● **TASK**:
Work out how many lines in the records below include the string "contact", and reply with that number alone.

BEGIN THE DATA

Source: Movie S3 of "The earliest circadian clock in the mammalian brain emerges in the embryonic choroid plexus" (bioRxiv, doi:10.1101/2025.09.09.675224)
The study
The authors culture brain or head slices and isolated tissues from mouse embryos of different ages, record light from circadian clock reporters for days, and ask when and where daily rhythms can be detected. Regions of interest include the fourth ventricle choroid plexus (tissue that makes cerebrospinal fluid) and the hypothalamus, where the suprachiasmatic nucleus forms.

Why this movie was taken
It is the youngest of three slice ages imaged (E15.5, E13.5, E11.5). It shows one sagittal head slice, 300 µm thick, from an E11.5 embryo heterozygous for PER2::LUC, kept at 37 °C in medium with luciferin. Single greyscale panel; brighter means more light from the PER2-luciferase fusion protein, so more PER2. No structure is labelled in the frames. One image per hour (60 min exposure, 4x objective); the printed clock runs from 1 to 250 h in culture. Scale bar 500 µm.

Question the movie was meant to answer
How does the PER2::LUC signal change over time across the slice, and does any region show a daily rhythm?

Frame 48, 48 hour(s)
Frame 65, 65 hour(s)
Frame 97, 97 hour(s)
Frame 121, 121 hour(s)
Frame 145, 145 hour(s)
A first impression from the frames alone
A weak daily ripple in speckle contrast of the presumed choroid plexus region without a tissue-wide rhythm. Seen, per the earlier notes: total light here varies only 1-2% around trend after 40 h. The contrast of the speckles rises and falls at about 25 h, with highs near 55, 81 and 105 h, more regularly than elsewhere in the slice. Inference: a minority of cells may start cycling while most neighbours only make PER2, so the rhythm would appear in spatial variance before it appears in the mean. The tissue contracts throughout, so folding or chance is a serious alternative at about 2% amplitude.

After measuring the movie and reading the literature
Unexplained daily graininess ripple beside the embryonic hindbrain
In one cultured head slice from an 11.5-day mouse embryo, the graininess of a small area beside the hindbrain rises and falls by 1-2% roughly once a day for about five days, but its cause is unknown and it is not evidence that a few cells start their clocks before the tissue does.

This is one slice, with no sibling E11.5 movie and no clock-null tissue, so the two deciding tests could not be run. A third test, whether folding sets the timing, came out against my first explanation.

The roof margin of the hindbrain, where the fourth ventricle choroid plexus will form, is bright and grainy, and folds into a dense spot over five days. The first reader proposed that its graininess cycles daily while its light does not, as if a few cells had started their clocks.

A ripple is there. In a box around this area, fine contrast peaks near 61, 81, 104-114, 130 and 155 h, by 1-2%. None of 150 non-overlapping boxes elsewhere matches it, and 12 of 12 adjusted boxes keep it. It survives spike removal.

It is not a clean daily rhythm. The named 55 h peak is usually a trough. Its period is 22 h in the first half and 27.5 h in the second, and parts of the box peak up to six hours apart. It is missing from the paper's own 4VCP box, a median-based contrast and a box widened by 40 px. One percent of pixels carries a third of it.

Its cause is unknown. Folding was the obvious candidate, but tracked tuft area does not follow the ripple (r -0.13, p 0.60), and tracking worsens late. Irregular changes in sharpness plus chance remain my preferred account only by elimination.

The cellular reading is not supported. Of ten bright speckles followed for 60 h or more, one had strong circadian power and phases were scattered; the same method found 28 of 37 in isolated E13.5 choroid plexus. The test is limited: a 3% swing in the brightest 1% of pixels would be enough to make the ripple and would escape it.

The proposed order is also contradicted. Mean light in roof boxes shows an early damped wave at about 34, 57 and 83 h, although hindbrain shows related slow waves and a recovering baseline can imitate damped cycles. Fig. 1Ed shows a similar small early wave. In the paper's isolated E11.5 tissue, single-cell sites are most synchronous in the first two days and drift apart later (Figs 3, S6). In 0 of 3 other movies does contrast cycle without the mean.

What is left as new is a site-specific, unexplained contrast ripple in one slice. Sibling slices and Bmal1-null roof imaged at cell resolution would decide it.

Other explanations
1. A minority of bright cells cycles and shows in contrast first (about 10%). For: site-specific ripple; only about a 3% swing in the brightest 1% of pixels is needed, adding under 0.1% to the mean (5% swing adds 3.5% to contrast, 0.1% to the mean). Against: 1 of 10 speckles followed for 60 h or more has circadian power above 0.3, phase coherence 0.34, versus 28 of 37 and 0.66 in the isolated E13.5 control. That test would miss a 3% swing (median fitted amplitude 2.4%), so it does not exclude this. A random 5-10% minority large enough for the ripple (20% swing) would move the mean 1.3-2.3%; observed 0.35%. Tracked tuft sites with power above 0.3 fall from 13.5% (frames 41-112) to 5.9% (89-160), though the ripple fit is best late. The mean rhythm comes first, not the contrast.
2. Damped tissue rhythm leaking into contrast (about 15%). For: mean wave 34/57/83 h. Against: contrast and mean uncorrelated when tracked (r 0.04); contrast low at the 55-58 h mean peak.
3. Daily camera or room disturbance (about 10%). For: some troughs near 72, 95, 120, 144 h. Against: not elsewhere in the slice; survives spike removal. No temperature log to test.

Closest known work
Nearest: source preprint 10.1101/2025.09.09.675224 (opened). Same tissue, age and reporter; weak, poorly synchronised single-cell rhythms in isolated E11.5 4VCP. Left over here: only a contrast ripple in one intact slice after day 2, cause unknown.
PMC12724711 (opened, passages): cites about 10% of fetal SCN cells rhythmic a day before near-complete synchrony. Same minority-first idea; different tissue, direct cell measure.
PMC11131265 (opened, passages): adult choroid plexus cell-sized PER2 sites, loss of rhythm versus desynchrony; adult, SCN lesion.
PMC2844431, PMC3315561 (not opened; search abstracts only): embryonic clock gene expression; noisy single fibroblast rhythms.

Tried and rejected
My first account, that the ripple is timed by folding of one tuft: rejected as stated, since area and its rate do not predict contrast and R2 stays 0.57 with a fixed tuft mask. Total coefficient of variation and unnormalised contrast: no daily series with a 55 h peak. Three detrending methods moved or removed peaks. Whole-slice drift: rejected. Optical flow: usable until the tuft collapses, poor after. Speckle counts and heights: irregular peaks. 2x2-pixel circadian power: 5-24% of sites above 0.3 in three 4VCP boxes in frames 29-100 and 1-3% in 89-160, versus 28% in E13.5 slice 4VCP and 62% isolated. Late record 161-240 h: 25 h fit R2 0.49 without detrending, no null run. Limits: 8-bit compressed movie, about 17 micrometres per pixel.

END THE DATA
BEGIN THE DATA

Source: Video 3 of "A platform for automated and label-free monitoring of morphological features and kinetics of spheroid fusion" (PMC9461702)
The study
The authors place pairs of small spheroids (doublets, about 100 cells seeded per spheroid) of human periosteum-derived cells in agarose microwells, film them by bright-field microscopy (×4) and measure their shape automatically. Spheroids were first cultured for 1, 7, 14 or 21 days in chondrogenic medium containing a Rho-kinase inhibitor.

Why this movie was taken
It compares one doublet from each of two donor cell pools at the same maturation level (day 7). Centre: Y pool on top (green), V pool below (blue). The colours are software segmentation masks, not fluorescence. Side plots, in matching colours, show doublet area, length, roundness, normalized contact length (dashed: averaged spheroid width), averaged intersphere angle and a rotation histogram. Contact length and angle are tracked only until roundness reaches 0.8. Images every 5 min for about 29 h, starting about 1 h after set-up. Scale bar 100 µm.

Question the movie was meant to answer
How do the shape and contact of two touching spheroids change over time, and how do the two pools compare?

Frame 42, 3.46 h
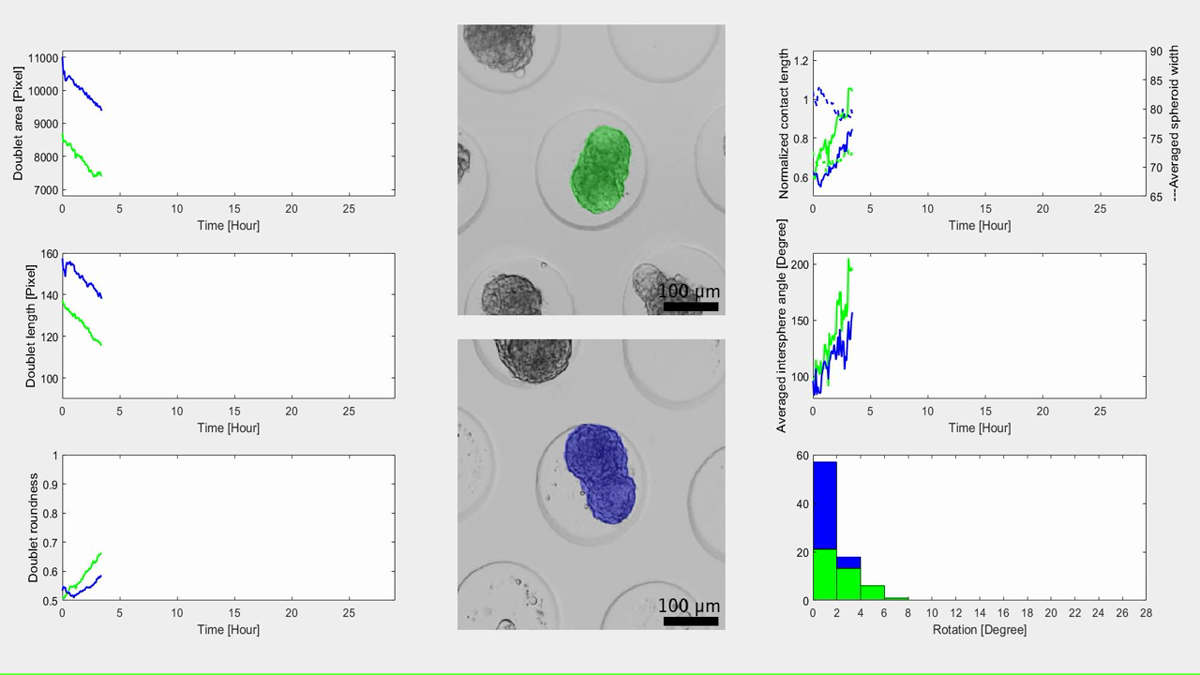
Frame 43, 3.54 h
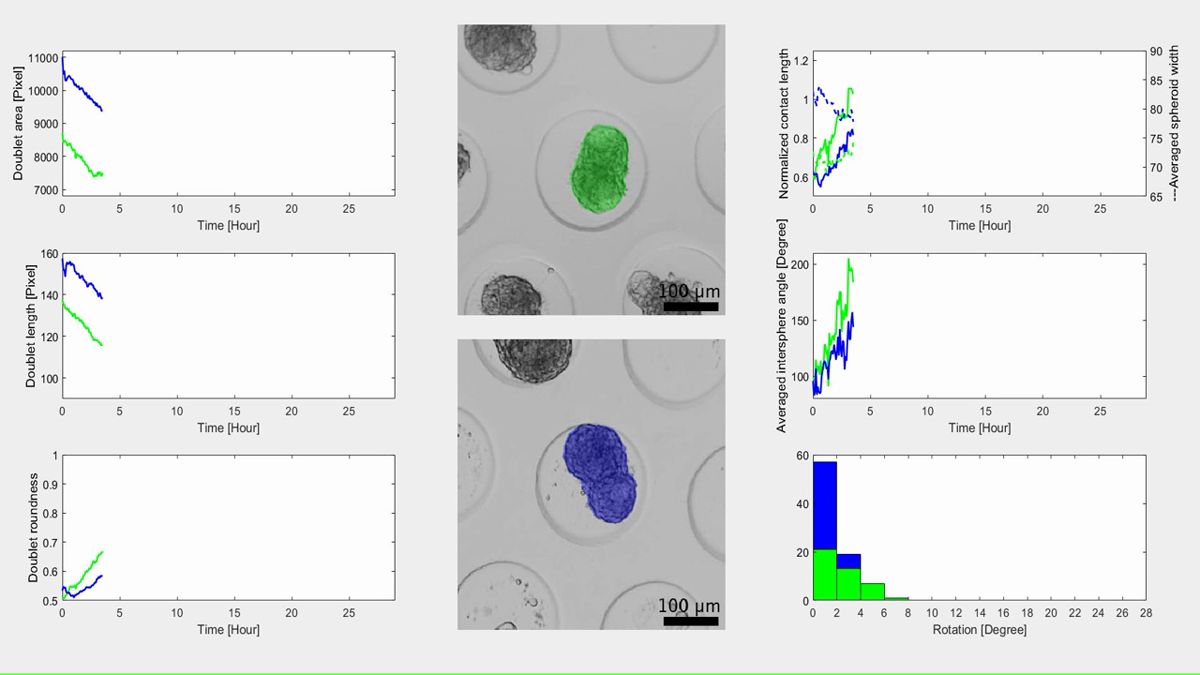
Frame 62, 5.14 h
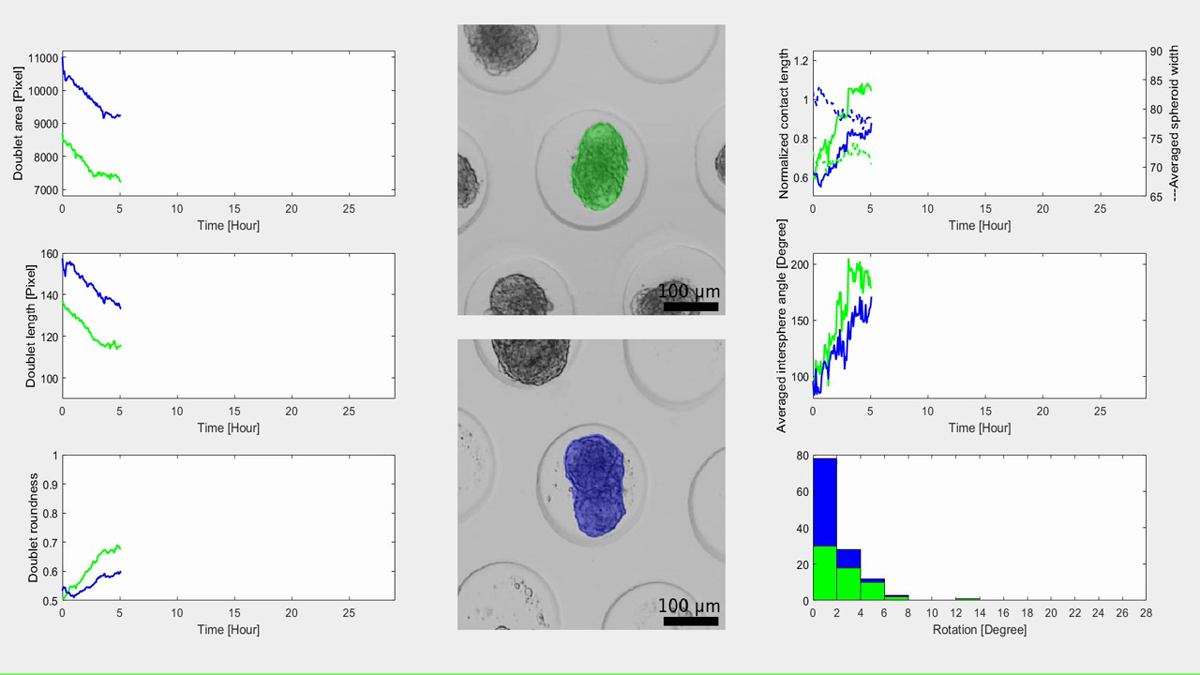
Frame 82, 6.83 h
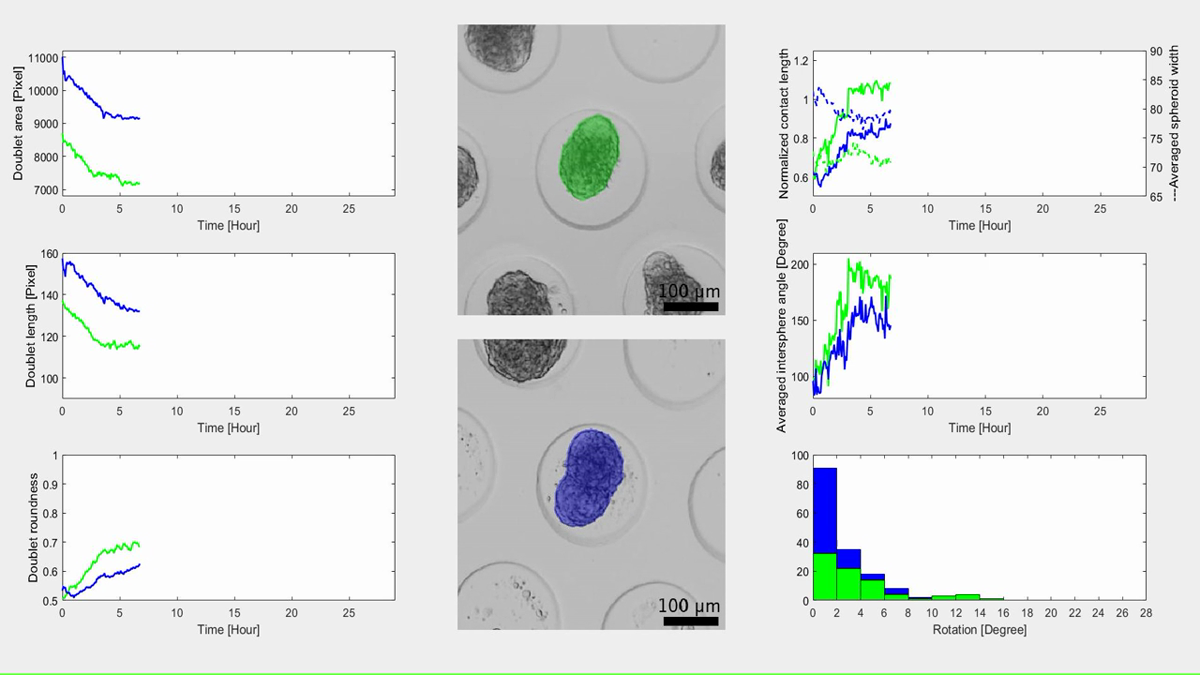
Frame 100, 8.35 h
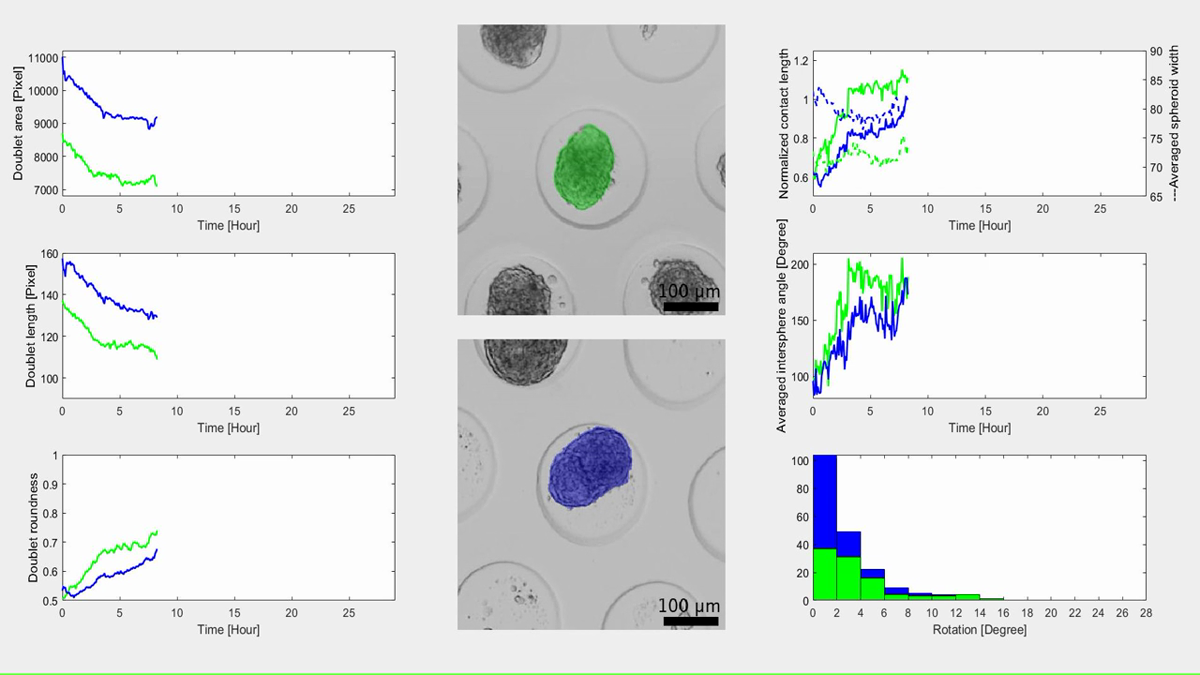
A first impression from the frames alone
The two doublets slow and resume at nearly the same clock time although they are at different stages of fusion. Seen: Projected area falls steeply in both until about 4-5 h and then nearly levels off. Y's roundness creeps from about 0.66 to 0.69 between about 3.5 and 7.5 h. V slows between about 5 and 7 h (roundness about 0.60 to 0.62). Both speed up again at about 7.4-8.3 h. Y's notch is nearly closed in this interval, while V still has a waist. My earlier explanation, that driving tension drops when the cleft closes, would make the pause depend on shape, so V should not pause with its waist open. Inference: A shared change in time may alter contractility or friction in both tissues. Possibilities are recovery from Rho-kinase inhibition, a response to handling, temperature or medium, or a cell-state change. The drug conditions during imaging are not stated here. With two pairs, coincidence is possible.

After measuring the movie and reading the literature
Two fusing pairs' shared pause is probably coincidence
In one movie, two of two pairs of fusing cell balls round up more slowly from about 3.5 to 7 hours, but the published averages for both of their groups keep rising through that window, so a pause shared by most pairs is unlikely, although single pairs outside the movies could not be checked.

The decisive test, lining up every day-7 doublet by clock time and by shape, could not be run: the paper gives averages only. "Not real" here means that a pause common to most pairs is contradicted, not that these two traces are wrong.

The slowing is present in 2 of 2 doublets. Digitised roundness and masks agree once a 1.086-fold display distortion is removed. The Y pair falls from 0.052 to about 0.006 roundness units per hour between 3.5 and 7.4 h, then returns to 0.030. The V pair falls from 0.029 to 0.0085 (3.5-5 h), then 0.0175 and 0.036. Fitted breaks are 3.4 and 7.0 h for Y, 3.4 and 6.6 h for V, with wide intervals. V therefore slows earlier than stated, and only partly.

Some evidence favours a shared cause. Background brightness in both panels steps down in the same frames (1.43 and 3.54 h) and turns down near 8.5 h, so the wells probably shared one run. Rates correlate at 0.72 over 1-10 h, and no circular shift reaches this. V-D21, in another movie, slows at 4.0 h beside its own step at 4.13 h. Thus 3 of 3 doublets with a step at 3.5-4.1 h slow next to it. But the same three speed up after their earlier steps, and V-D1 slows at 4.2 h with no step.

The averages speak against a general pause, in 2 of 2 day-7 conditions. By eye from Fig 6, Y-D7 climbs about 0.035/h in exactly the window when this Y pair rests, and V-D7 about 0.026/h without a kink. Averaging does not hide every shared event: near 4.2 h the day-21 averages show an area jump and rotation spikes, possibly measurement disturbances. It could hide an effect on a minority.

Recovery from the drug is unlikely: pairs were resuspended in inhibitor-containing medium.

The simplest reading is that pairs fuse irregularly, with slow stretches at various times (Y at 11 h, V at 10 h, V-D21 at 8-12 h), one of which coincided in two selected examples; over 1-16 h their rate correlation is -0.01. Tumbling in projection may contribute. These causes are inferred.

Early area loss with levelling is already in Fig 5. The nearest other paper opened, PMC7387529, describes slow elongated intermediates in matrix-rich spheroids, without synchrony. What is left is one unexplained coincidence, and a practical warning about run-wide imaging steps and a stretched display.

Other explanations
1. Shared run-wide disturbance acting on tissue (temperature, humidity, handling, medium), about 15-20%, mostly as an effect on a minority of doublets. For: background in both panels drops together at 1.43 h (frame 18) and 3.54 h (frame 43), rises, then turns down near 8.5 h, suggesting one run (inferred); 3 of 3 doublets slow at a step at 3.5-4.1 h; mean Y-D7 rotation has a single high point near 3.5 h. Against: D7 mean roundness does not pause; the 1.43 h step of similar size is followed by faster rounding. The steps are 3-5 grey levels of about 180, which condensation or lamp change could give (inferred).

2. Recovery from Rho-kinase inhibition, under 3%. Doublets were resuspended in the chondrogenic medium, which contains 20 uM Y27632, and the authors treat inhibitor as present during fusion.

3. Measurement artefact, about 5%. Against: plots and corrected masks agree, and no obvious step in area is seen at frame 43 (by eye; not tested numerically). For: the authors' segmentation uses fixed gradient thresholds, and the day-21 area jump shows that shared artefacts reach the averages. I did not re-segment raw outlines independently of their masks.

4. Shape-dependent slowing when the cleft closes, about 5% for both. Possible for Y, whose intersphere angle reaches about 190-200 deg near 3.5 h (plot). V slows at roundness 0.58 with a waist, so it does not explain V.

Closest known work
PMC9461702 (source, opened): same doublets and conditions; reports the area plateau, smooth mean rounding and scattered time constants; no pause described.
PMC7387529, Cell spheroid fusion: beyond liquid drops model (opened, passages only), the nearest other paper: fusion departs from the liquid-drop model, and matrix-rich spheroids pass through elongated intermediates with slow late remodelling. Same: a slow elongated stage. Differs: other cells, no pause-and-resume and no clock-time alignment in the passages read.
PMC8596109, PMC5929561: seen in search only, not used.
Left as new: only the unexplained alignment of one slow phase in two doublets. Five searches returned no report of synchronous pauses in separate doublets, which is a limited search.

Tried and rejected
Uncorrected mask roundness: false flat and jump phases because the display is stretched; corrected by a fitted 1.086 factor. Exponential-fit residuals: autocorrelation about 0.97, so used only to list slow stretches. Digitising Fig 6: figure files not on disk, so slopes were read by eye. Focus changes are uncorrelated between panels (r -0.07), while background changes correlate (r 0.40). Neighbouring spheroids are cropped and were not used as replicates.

END THE DATA

● **ANSWER SPACE**:
2